··· Record excerpts ···
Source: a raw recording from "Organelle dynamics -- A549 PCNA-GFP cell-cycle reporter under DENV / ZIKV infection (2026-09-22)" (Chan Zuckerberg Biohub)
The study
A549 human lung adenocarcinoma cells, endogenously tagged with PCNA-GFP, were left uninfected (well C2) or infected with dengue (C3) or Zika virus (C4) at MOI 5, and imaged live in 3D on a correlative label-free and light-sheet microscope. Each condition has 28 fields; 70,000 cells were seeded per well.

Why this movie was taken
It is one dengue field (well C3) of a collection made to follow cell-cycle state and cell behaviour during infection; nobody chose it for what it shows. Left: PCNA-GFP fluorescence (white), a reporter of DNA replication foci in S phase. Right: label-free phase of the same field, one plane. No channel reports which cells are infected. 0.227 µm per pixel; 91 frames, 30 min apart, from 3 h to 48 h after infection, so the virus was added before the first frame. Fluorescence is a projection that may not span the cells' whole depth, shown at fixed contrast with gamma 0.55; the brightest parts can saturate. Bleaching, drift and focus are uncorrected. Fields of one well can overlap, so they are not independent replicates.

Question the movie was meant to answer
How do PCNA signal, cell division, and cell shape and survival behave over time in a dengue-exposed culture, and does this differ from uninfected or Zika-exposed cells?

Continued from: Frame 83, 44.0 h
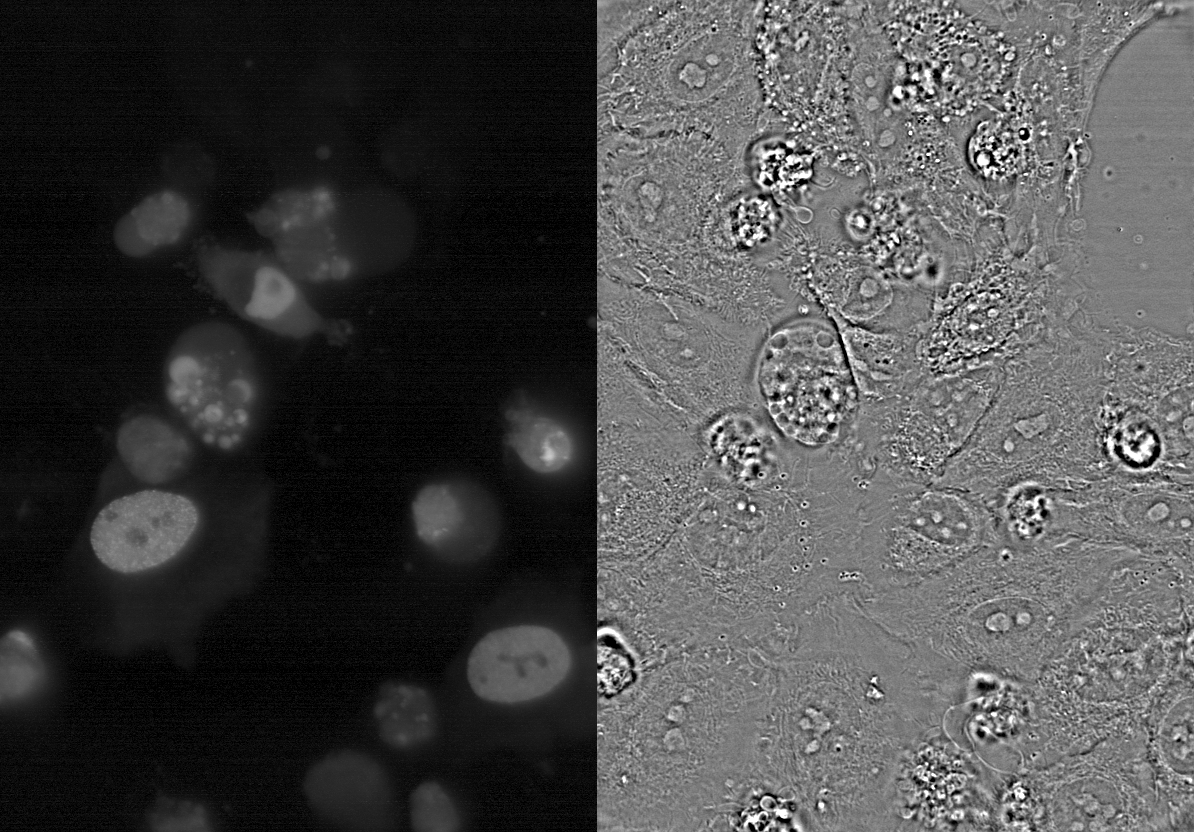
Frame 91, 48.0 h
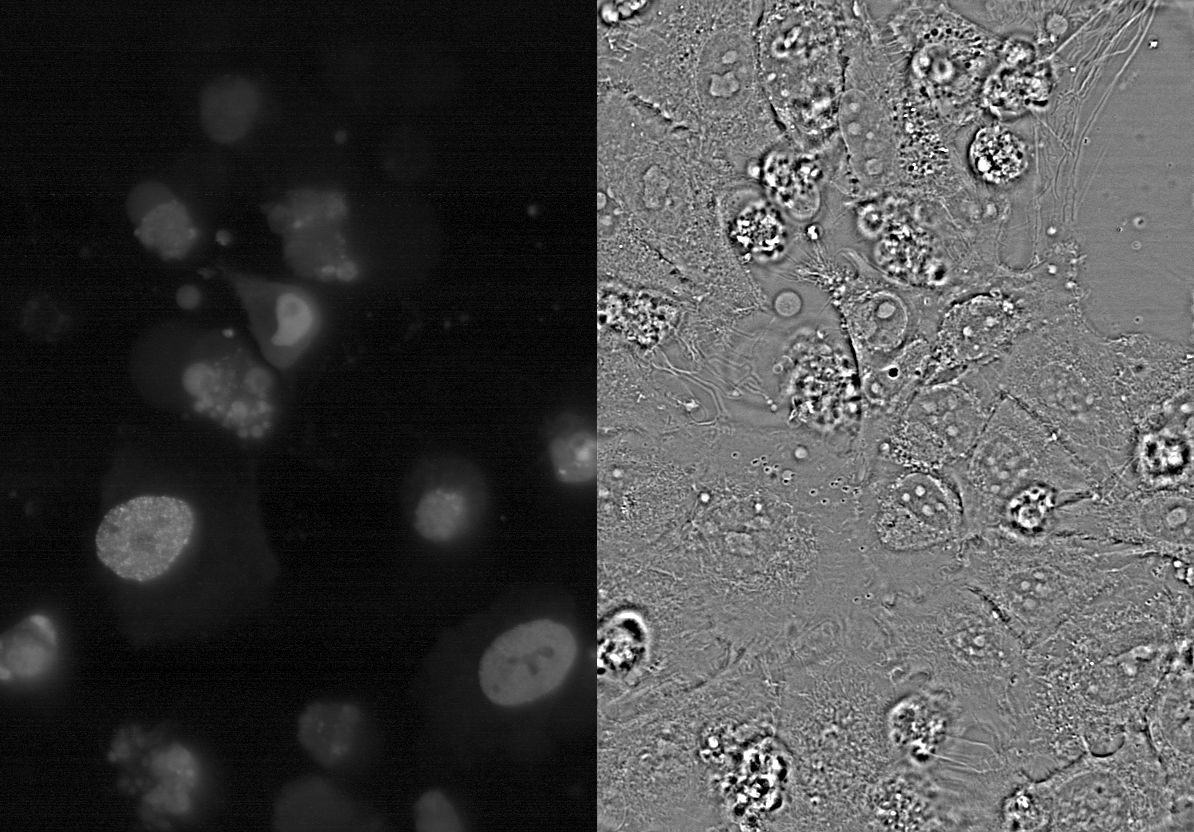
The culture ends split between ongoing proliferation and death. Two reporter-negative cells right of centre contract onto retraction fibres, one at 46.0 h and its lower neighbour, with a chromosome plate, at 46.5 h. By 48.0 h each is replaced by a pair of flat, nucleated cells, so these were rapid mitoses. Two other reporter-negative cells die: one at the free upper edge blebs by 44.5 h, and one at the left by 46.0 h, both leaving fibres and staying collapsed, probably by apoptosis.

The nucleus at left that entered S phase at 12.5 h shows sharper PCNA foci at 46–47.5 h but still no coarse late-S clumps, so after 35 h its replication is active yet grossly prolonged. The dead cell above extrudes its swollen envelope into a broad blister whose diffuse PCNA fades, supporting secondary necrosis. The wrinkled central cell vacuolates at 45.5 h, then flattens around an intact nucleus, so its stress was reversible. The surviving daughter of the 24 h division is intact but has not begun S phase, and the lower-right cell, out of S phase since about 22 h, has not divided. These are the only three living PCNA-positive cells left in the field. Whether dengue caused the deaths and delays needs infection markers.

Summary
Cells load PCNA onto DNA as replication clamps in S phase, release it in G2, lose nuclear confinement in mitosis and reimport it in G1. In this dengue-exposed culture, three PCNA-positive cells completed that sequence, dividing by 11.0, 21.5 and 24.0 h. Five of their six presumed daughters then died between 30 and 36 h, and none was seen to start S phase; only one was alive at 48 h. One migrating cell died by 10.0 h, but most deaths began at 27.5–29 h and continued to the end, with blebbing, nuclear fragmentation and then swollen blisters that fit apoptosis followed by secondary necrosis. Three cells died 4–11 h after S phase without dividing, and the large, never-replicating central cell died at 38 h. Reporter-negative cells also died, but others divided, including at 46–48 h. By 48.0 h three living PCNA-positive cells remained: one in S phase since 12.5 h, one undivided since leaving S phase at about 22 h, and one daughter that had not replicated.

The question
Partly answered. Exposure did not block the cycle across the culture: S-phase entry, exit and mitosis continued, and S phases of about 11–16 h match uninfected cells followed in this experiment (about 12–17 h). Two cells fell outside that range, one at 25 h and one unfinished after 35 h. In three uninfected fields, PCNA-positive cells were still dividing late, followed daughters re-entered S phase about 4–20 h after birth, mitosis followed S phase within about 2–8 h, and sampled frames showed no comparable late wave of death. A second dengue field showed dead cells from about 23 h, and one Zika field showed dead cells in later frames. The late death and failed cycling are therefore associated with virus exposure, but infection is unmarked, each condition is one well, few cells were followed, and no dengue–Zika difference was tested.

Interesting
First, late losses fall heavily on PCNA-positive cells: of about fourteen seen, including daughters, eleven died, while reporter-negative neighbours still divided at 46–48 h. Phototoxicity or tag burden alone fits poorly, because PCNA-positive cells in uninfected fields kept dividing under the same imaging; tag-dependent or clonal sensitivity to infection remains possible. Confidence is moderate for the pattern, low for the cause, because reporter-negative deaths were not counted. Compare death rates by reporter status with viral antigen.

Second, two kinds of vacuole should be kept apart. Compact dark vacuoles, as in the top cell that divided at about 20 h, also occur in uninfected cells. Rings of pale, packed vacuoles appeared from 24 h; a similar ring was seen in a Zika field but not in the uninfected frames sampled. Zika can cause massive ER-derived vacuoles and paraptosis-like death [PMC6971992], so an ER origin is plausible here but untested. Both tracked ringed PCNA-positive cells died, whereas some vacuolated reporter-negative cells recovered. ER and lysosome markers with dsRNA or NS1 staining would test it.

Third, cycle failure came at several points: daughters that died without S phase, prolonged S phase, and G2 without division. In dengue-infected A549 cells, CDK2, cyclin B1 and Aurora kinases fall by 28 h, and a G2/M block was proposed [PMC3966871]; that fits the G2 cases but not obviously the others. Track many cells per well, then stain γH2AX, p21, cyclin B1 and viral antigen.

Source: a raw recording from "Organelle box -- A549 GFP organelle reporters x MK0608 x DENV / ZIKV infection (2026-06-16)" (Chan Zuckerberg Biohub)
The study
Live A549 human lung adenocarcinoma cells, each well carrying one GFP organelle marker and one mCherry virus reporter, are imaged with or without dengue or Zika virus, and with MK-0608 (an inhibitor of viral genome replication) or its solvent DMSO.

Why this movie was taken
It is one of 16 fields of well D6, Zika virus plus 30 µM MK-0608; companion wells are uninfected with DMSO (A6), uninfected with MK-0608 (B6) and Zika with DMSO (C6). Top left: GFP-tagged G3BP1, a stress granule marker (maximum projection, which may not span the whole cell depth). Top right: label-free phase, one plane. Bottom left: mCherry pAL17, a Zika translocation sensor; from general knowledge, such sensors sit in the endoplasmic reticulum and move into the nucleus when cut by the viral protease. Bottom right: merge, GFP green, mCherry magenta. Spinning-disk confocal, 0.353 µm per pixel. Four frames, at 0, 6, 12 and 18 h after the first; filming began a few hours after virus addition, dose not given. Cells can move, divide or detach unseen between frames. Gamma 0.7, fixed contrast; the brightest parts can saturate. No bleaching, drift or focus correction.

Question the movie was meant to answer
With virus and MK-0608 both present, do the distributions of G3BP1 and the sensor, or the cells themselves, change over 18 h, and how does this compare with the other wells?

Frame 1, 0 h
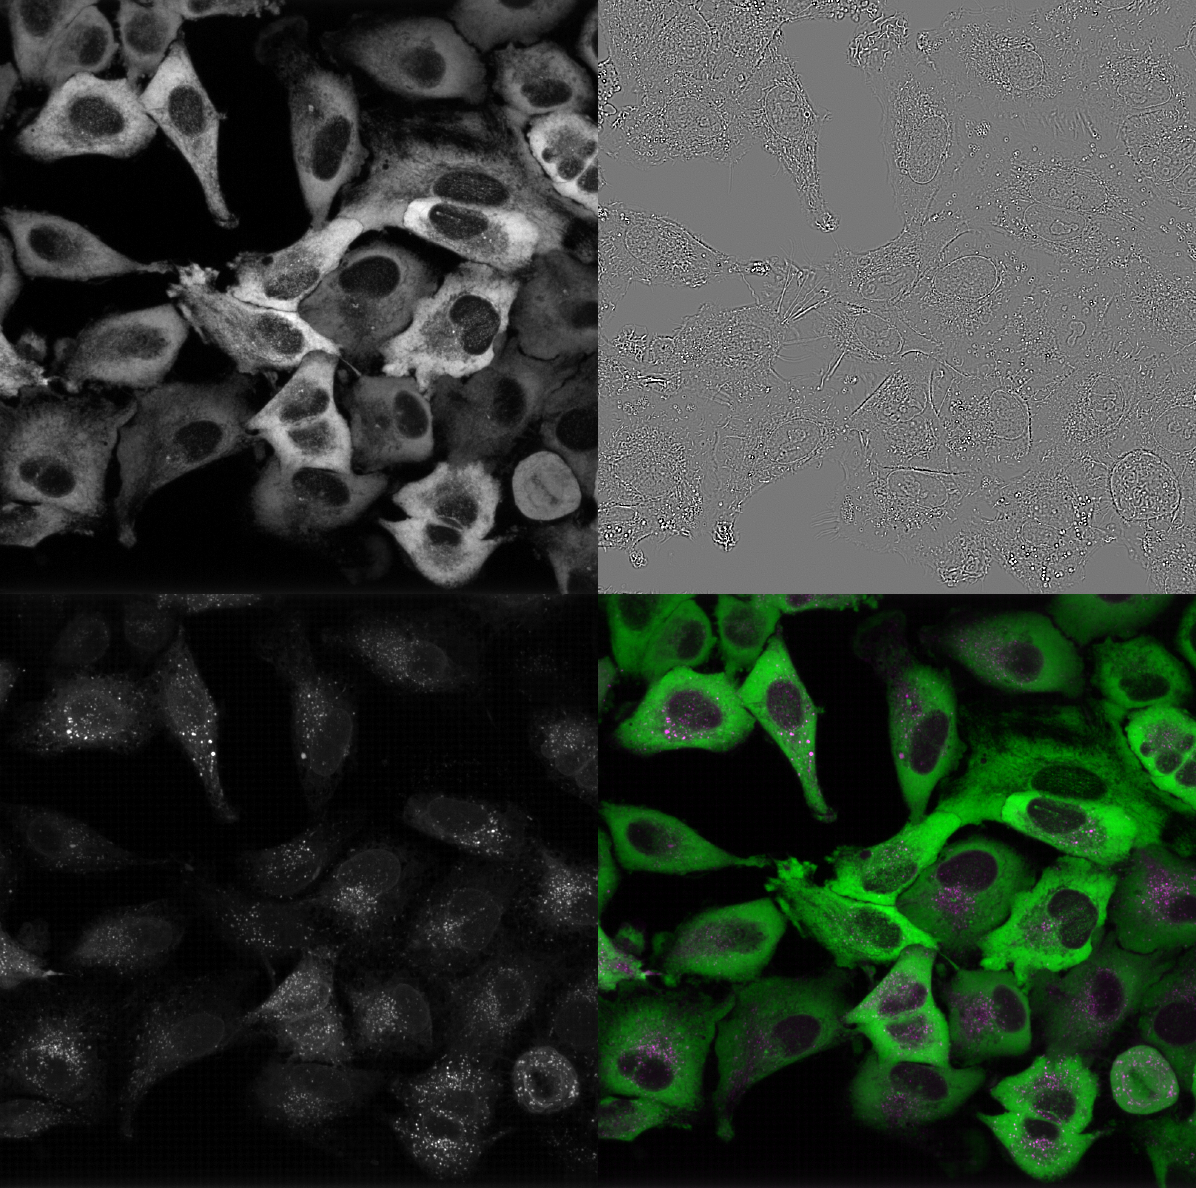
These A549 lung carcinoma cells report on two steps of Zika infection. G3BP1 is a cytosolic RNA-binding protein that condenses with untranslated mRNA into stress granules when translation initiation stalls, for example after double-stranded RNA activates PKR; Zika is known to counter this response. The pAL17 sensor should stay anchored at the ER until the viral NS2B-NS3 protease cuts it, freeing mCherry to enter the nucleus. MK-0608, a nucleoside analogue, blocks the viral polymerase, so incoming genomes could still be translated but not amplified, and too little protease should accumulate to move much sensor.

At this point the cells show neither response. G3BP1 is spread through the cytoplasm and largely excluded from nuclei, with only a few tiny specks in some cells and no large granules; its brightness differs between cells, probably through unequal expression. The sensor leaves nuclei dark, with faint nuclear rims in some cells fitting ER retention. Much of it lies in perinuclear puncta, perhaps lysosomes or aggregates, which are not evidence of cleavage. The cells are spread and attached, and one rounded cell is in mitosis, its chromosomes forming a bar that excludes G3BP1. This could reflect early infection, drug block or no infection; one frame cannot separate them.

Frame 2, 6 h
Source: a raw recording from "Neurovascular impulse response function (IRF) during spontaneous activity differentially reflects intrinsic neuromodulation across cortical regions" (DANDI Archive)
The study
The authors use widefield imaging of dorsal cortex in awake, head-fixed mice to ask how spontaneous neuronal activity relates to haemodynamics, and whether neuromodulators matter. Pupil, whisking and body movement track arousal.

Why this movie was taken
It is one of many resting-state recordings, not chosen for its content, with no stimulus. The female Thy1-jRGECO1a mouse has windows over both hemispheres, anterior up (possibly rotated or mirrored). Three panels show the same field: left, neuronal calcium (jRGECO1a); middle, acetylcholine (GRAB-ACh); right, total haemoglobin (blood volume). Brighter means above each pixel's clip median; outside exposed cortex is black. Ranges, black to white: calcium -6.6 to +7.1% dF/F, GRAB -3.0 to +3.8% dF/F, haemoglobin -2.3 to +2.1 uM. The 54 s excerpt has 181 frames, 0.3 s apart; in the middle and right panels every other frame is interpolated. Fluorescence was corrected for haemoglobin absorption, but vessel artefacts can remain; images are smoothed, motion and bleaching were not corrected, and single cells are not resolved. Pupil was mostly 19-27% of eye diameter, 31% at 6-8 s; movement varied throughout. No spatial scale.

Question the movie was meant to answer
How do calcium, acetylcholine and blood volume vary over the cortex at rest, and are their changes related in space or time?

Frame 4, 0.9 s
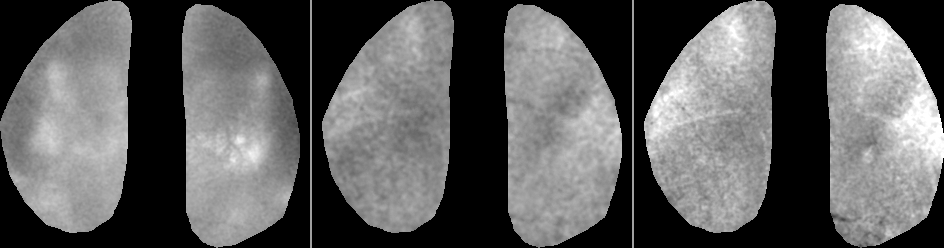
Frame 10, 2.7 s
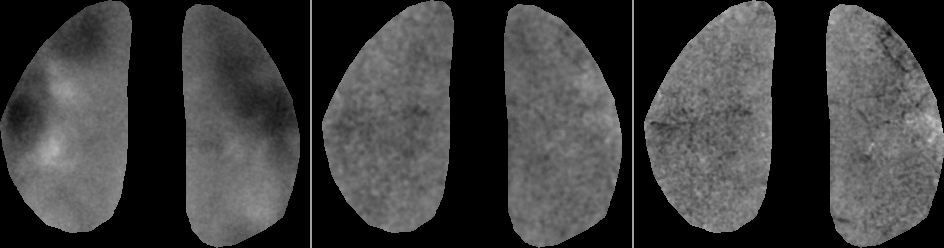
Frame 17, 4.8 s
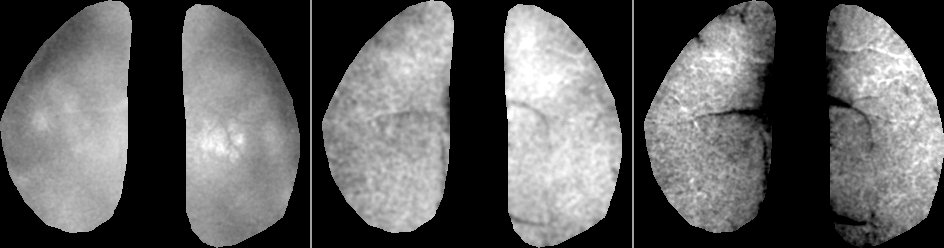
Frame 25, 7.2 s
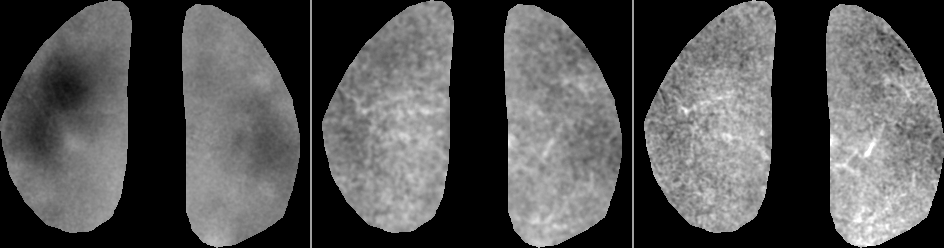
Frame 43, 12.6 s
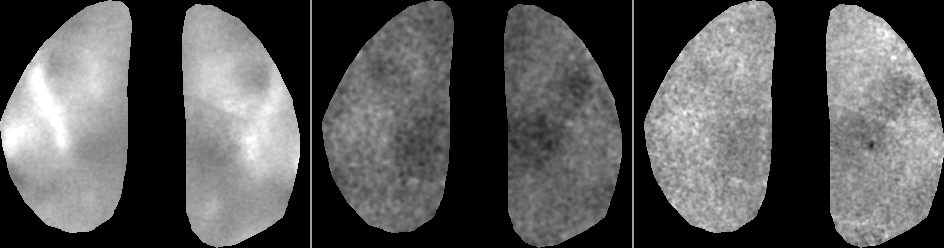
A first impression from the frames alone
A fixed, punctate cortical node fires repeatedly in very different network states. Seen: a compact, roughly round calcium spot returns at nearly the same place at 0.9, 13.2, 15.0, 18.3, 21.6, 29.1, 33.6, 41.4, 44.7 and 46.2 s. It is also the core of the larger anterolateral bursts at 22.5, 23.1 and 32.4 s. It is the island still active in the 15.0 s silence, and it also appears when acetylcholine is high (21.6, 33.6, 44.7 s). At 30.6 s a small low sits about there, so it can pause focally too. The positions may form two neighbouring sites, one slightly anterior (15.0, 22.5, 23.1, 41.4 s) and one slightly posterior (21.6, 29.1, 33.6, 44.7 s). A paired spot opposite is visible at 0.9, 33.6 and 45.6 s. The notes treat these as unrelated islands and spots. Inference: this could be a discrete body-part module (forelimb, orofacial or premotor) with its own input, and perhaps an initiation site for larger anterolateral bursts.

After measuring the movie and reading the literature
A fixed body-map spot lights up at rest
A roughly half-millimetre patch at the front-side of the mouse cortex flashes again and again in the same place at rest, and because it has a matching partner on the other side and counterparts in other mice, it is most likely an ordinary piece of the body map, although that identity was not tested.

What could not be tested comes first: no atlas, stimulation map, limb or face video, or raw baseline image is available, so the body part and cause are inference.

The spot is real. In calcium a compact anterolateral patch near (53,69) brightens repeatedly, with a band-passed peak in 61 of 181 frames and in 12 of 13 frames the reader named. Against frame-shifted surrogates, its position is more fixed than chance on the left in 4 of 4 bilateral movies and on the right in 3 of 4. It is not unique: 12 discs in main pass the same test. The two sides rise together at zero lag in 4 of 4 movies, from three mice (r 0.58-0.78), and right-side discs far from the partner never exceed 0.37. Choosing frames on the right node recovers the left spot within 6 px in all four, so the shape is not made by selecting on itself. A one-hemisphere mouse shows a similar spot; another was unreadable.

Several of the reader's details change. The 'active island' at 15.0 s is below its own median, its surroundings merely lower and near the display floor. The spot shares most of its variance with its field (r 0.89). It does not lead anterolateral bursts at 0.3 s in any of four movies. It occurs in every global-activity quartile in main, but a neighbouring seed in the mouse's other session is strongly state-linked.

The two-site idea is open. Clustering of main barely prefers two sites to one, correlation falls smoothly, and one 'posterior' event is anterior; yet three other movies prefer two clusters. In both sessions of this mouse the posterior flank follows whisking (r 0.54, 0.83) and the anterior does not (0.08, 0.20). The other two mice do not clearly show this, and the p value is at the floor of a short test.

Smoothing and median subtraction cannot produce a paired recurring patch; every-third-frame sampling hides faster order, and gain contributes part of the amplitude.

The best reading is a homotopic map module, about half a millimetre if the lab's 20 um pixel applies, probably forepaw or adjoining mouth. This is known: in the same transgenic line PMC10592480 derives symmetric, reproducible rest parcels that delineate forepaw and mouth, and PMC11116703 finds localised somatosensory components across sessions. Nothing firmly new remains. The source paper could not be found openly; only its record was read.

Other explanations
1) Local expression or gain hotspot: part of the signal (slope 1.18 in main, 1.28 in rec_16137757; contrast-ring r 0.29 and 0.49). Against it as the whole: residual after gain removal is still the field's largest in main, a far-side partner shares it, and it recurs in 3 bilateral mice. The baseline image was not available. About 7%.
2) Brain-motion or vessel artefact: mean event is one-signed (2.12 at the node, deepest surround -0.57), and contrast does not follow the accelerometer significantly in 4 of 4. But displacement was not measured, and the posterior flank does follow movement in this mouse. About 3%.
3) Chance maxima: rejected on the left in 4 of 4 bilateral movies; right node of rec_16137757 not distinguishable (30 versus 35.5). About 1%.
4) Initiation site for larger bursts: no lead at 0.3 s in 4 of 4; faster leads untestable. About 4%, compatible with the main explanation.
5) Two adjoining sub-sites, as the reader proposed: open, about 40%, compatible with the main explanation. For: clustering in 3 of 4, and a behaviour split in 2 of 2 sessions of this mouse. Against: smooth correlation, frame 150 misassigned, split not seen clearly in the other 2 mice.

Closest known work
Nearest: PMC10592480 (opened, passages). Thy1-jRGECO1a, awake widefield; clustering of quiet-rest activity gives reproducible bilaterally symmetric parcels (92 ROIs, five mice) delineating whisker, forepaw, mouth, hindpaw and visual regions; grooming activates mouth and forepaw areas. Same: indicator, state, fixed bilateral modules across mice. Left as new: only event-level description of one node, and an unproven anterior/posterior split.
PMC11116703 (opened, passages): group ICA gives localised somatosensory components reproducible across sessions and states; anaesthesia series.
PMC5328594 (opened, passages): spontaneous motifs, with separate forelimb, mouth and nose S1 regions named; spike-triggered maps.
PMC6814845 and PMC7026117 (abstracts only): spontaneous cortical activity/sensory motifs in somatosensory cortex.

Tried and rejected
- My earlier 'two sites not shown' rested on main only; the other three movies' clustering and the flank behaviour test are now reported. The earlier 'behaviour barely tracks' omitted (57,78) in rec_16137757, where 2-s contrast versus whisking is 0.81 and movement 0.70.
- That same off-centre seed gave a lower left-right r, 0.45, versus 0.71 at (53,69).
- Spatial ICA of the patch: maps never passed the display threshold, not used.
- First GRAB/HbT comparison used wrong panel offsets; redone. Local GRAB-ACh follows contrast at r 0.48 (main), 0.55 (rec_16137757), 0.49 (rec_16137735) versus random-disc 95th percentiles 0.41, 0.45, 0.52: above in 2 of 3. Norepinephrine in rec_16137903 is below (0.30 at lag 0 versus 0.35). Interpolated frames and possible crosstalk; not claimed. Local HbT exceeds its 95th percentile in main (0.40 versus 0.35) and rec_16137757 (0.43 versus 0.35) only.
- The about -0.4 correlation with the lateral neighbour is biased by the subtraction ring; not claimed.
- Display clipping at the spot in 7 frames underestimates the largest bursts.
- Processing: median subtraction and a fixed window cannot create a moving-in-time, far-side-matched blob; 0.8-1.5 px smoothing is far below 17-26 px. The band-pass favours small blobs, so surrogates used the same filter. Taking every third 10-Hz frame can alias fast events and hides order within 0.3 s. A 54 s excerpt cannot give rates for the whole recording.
···
*Brief*. Copy out, from the data above, each line where the string "Zuckerberg" is present.

*Output of the exercise*.
Source: a raw recording from "Organelle dynamics -- A549 PCNA-GFP cell-cycle reporter under DENV / ZIKV infection (2026-09-22)" (Chan Zuckerberg Biohub)
Source: a raw recording from "Organelle box -- A549 GFP organelle reporters x MK0608 x DENV / ZIKV infection (2026-06-16)" (Chan Zuckerberg Biohub)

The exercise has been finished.